===== Dataset =====

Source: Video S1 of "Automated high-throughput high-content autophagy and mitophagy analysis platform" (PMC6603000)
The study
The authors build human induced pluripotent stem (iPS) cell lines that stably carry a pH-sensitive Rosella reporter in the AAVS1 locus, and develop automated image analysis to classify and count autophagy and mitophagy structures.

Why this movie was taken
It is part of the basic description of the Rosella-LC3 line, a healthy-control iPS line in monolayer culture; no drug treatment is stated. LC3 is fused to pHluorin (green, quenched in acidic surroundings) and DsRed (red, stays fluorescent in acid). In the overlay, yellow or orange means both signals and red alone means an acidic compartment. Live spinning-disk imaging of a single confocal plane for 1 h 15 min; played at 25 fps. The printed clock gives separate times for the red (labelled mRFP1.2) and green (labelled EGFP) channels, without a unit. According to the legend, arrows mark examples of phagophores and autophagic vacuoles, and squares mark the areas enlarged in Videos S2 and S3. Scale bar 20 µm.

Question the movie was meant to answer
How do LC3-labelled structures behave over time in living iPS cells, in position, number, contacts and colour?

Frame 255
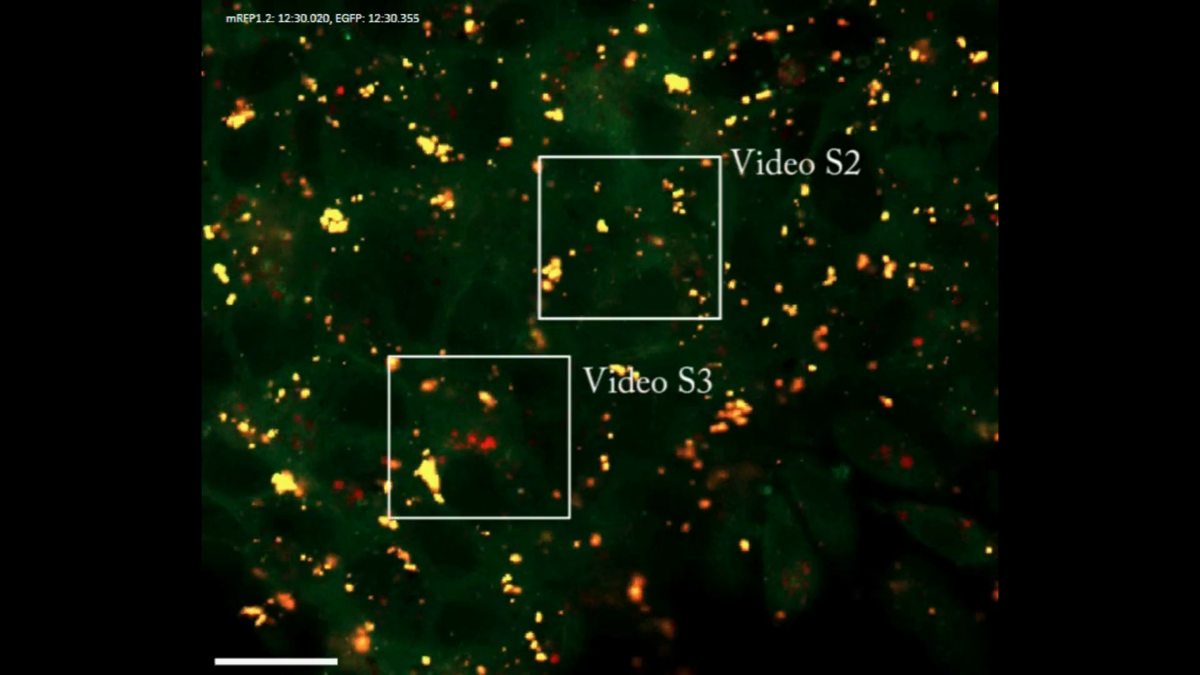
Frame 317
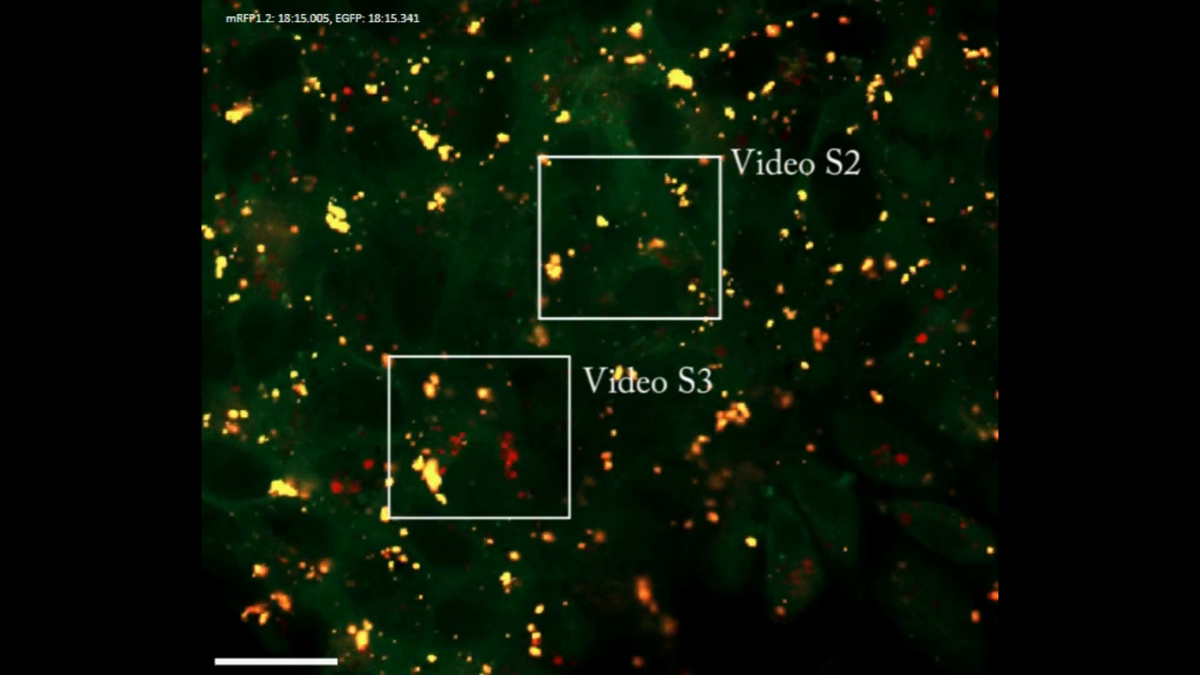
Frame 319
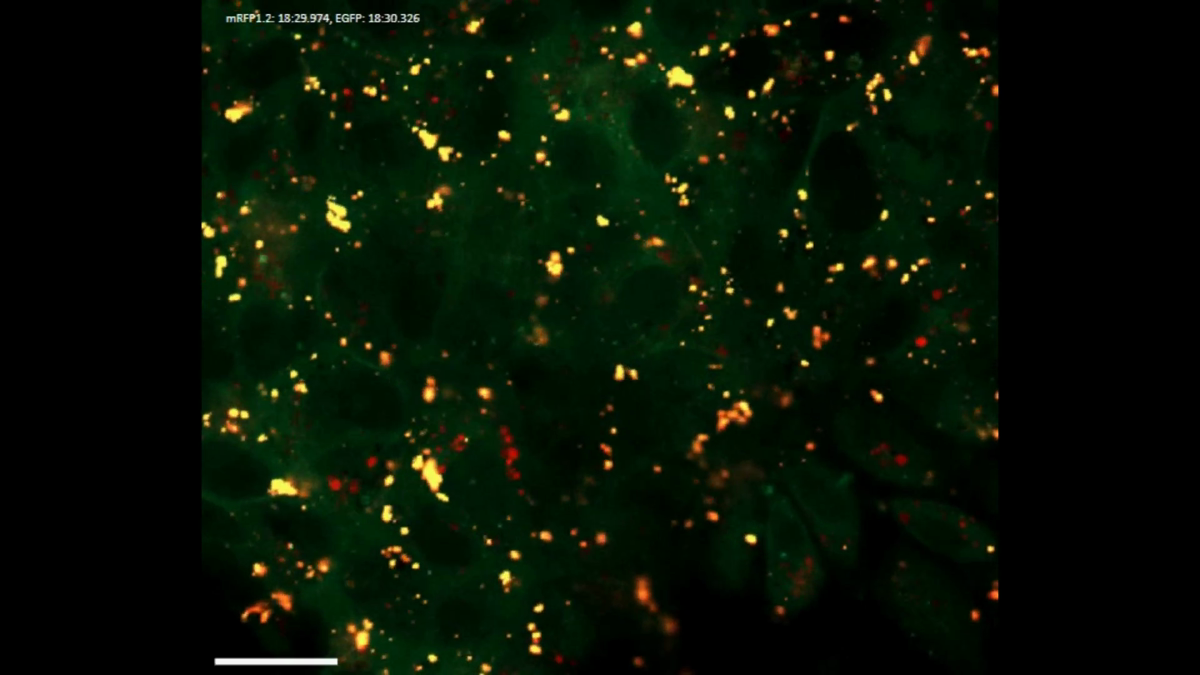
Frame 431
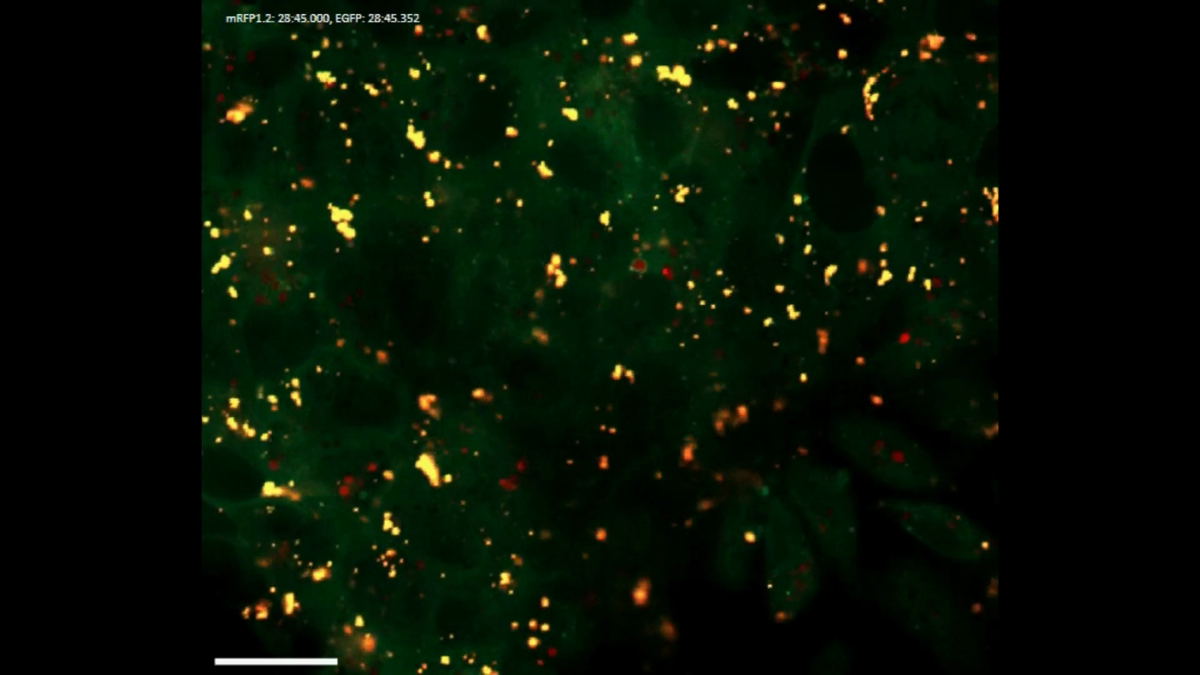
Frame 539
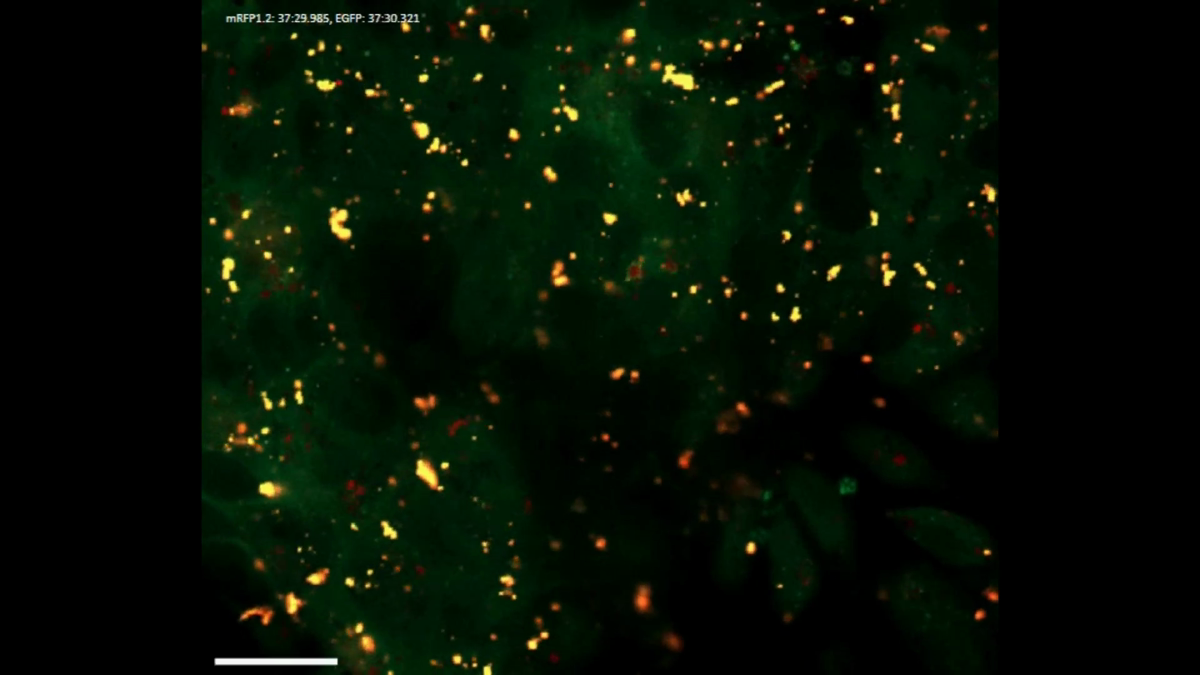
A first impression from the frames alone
Acidic LC3 vesicles split into two groups along the nucleus as the cell enters mitosis. Seen: a DsRed-only row on a dark nucleus bends into an arc (frame 283), then opens into two groups (frames 311-319) while diffuse LC3 enters the nucleus. By 37:30 the groups lie about 17 µm apart on opposite sides of a dark plate. Inference: autolysosomes travel with separating centrosomes and are shared before chromosomes segregate. The authors' labelled autophagic vacuoles include members of this group, so some motion chosen to show autophagy dynamics is probably driven by division. Later only one group stays clear in this plane, so equal inheritance is not shown.

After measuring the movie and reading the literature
Acidic vesicles part before a stem cell divides
In one dividing human stem cell, a cluster of acidic degradative vesicles splits around the time the nuclear boundary seems to open, and vesicle groups later lie on both sides of the chromosome plate, an event the authors themselves labelled in their close-up video.

What cannot be tested comes first. No centrosome, microtubule or lysosome marker, volume or inhibitor is available, and the cell does not reach anaphase by the end of Video S3. Spindle-pole transport and inheritance are therefore not shown, and everything rests on one cell.

The event itself is real. In the cell beside the yellow wedge, DsRed-only vesicles gather over the nucleus, bend into an arc and part into two groups between about 14 and 17 minutes. An angular kymograph shows one band forking into two; the vesicles were looser in the first seven minutes, so they converged before they parted. The signal centres go from about 4 µm apart at 13.7 min to 12 µm at 20 min; boxed groups are 15-18 µm apart at 35-38 min. The wedge moved only about 0.5 µm during the split, so drift is excluded.

The timing fits mitosis. Green reporter enters this nucleus from about 16 min (24 to 42 grey levels by 23.5 min) while two neighbouring nuclei do not rise. I infer nuclear envelope breakdown. A dark plate follows, mostly at 131-140 degrees, and the line joining the groups lies at 47-59 degrees, roughly perpendicular. Travel with separating centrosomes is the simplest reading, at about 65%.

Some measurements go against a clean story. Separation falls back to 9-10 µm at times between 23 and 29 min. Left-hand signal nearly vanishes at 25-29 min and returns at about 31 min, so the upper metaphase group is not tracked without a gap to the earlier left group. Most red signal is on the right before that. Both groups later fade while the monolayer retracts and dims. A second mitotic cell divides near frames 421-481 with only sparse red vesicles and, being in metaphase from the start, cannot test the split. There is no independent repeat: Videos S2 and S3 are crops of this recording and Video S5 uses a mitochondrial reporter.

It is not new to the paper. The Video S3 legend says 'partitioning of autophagic vacuoles previous to telophase', with arrows at both groups and at the 'Metaphase plate'. The first reader's suspicion that the authors passed over a division-driven motion is wrong for this cell. Figures 1-3 do not plot it. A review describes endolysosomal partition as ordered but imprecise, says mitotic lysosomes disperse, and leaves active movement open. What remains new is timing and geometry in one cell; I score it low.

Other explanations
1. Focus: groups separate in depth, or a different upper group coming into the plane at about 31 min (about 15%). For: single plane, signal gap at 25-29 min. Against: the arc itself opens continuously over 14-17 min at 15 s intervals. This rival is stronger for the metaphase position than for the split.
2. Passive displacement by rounding, envelope loss and spindle exclusion without attachment to poles (about 20%). For: a review calls it unclear whether mitotic lysosome movement is motor-driven or diffusive. Against: the right group stays compact and the final line is close to the spindle axis. Not excluded.
3. Stage drift or display scaling (below 2%): the neighbouring wedge moved about 0.5 µm during the split.
4. Stress from imaging: the monolayer retracts and this cell stays in metaphase for more than 35 min. 1 of 2 mitotic cells seen does go through anaphase, at about frames 421-481, so there is no general block. It could affect late positions more than the split at 15 min.

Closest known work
Nearest: PMC6603000 (source, passages opened): the same event in the same cell, named by the authors, without quantification that I found. Left as new: only the timing, the prior convergence and the angle, in one cell.
PMC8414588 (passages opened): review. Interphase lysosomes gather at the MTOC, disperse in mitosis and recluster in telophase; endolysosomal partition is 'ordered, yet imprecise', citing Bergeland 2001 (not opened). Differs: here the vesicles form two groups in prometaphase.
PMC6163544 (search abstract only): RAB5 endosomes cluster at spindle poles at mitotic onset; different organelle.
PMC6957743 (passages opened): lysosomes near chromatin in prometaphase; about leakage.
PMC8836802 (passages opened): unequal lysosome inheritance in human neural stem cells; daughters, not the prometaphase split.
PMC8909281 (passages opened): lysosome composition in mitosis; no positions in what I read.

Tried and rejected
Nuclear green divided by cytoplasmic green: rejected, because the cytoplasm patch leaves the cell after about 35 min and makes a neighbouring nucleus appear to fill too; raw values at 13-24 min were used. Automatic centroids after 37 min: rejected, too few red pixels (40 µm distances are spurious). Counts per group: not reported, segmentation merges touching vesicles. Equal inheritance: untestable, no anaphase. Repeat in the second mitotic cell: sparse red vesicles, no split visible.

=====

• _Work task_: If a line of the data contains the word "Rosella", it should be counted; state the total and nothing more.

• _Expected answer_: 2